__Work to be completed__.
Of the entries below, return exactly those lines that fall between the one containing "Why this movie was taken" and the one containing "Continued from: Frame 108, 2:59:19.838", the two end lines included.
===== Exercise inputs =====
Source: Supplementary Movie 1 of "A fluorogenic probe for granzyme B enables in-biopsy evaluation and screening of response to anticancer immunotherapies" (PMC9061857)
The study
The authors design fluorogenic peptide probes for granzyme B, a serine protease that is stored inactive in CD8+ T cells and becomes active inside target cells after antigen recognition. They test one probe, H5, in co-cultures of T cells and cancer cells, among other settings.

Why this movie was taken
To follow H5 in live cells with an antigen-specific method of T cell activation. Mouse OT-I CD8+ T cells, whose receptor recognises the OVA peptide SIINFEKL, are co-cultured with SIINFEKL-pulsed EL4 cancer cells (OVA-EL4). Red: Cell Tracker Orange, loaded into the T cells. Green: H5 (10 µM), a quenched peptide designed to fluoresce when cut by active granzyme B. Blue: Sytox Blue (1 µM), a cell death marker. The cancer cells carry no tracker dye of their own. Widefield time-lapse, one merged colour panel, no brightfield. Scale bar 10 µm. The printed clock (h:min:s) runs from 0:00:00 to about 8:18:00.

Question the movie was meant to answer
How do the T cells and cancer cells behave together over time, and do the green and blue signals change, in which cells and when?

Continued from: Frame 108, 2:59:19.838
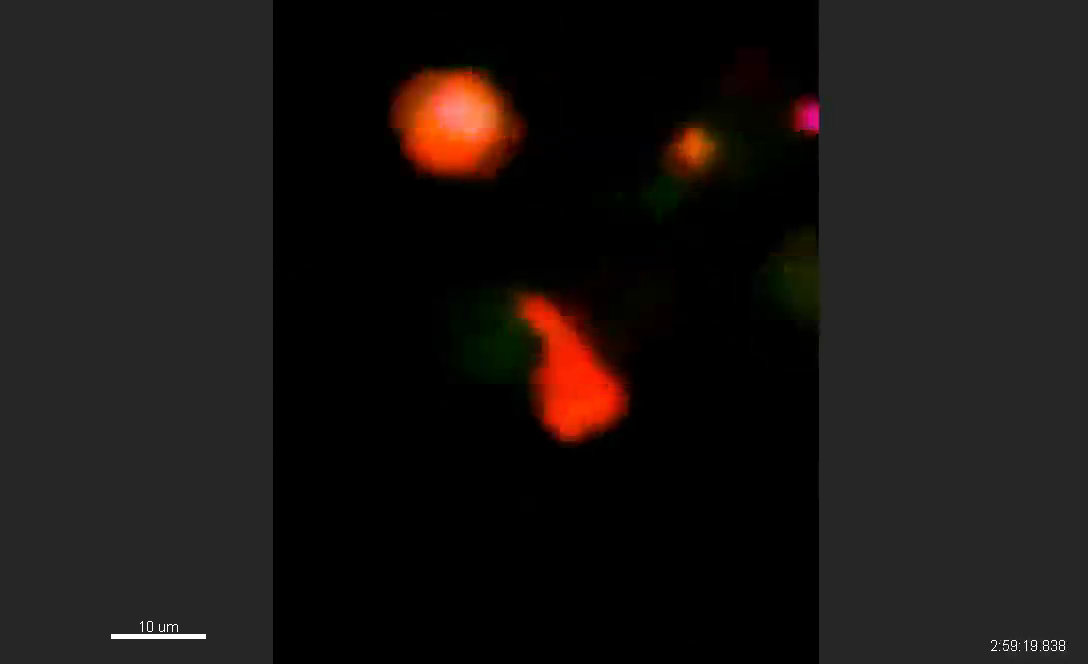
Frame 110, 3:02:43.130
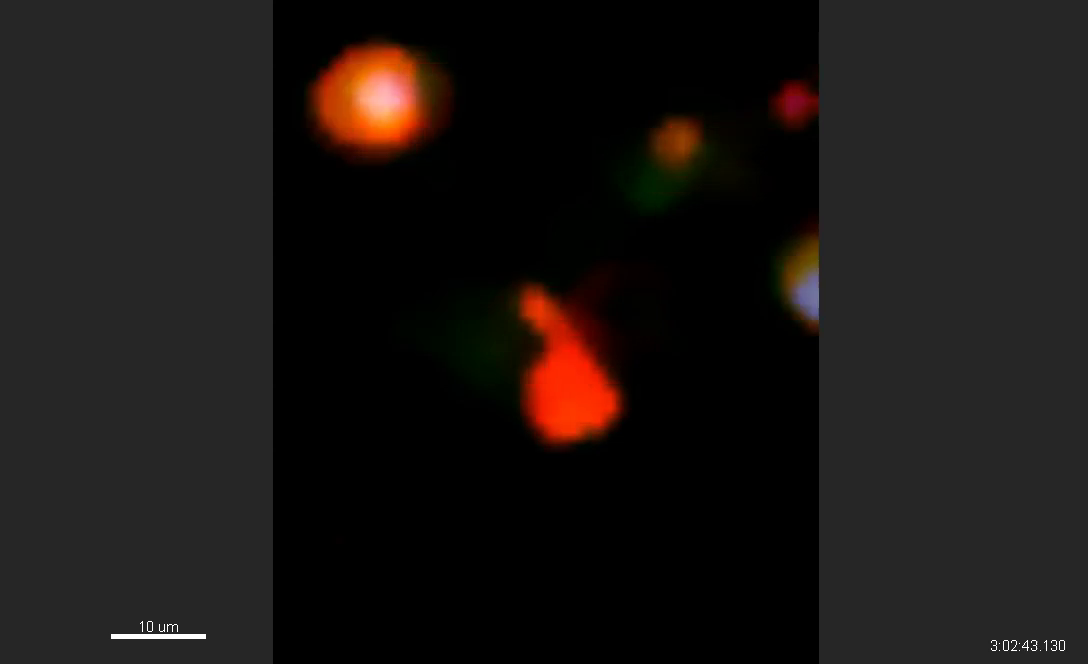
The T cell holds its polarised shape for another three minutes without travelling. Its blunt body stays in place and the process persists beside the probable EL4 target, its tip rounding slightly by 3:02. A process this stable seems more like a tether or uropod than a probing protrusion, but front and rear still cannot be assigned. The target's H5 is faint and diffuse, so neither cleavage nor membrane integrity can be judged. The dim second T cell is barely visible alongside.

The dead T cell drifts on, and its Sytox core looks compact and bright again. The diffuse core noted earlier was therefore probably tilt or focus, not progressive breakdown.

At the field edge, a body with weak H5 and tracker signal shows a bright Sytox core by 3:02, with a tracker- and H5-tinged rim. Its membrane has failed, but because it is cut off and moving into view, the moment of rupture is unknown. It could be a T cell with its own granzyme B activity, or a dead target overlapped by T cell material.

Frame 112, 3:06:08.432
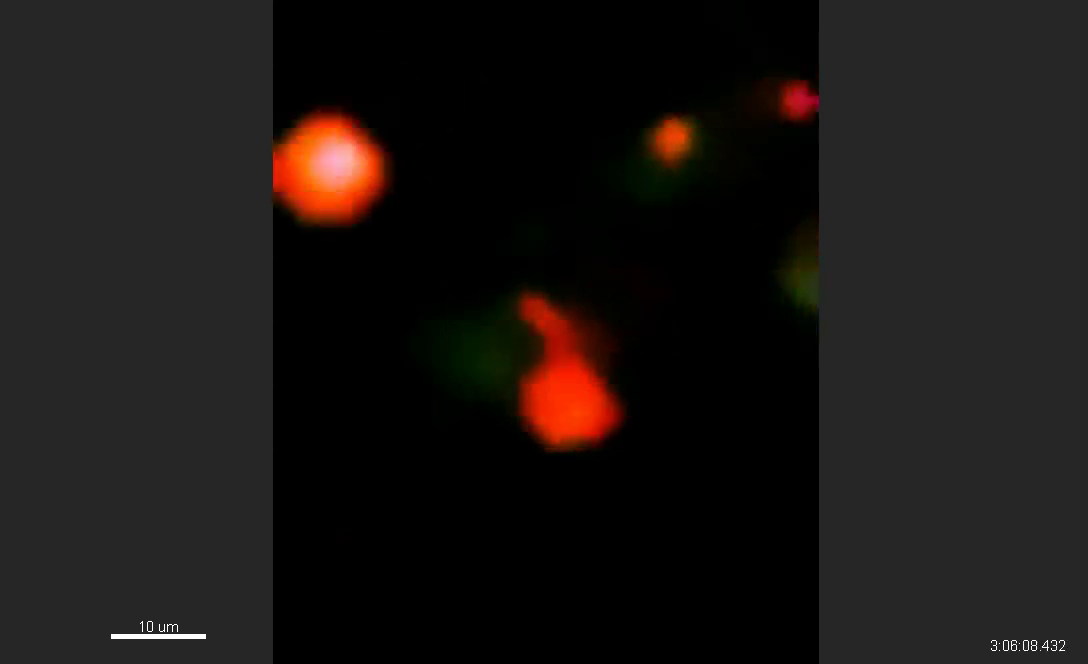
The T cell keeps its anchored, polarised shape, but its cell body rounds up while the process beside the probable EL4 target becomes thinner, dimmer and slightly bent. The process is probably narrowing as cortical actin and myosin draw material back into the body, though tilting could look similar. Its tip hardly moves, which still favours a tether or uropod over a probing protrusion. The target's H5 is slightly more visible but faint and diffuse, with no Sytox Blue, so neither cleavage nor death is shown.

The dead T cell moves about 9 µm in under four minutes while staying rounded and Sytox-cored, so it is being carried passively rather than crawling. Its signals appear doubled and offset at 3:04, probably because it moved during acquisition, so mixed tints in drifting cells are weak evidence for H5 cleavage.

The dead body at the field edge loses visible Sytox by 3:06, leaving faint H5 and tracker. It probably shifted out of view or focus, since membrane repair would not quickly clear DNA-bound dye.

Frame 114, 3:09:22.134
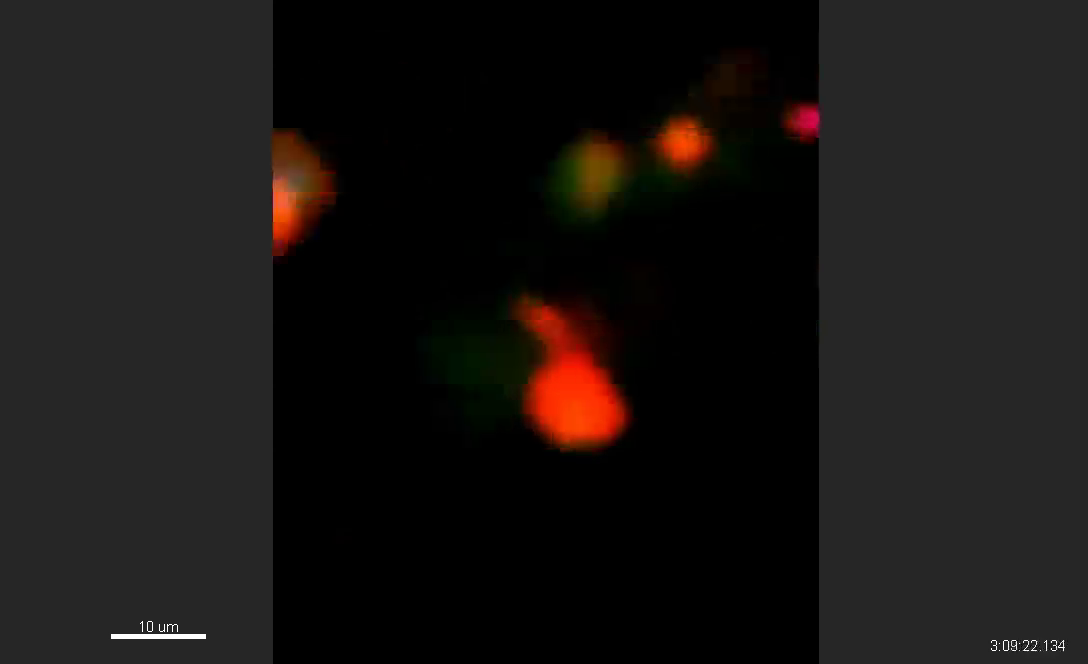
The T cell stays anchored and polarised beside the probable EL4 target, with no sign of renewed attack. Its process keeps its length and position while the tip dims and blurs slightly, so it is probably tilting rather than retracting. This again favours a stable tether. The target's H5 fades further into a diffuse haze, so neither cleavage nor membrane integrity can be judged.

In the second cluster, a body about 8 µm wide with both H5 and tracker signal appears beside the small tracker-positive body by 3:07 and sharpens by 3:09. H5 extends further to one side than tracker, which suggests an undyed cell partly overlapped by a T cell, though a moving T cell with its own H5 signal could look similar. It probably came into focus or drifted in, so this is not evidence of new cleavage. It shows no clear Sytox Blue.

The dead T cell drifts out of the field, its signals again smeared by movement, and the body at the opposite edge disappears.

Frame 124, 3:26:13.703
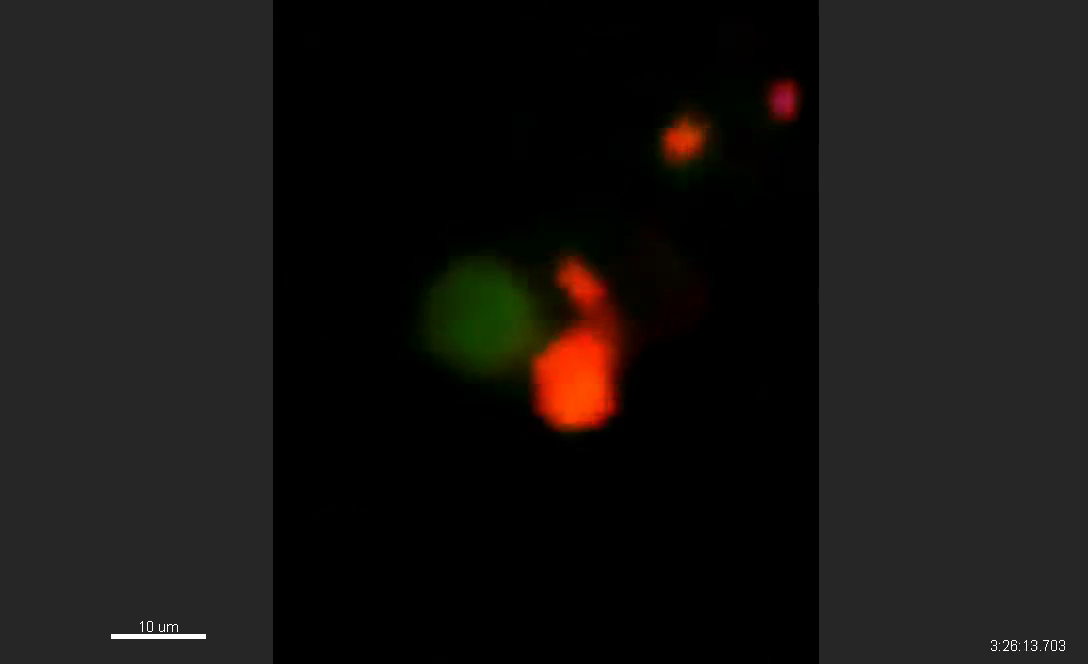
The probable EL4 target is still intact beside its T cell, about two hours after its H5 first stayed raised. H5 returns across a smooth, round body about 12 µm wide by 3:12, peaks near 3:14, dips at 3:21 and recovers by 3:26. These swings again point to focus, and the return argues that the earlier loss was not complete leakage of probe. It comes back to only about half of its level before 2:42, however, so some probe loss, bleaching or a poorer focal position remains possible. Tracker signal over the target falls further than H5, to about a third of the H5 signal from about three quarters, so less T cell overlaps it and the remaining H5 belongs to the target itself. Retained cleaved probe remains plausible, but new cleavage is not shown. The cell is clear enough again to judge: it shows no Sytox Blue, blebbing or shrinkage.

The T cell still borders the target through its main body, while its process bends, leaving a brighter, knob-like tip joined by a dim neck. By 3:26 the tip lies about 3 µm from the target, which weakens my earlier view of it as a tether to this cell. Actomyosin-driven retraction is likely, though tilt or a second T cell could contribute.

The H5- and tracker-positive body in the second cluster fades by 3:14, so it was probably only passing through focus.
=====
__Written response__.
Why this movie was taken
To follow H5 in live cells with an antigen-specific method of T cell activation. Mouse OT-I CD8+ T cells, whose receptor recognises the OVA peptide SIINFEKL, are co-cultured with SIINFEKL-pulsed EL4 cancer cells (OVA-EL4). Red: Cell Tracker Orange, loaded into the T cells. Green: H5 (10 µM), a quenched peptide designed to fluoresce when cut by active granzyme B. Blue: Sytox Blue (1 µM), a cell death marker. The cancer cells carry no tracker dye of their own. Widefield time-lapse, one merged colour panel, no brightfield. Scale bar 10 µm. The printed clock (h:min:s) runs from 0:00:00 to about 8:18:00.

Question the movie was meant to answer
How do the T cells and cancer cells behave together over time, and do the green and blue signals change, in which cells and when?

Continued from: Frame 108, 2:59:19.838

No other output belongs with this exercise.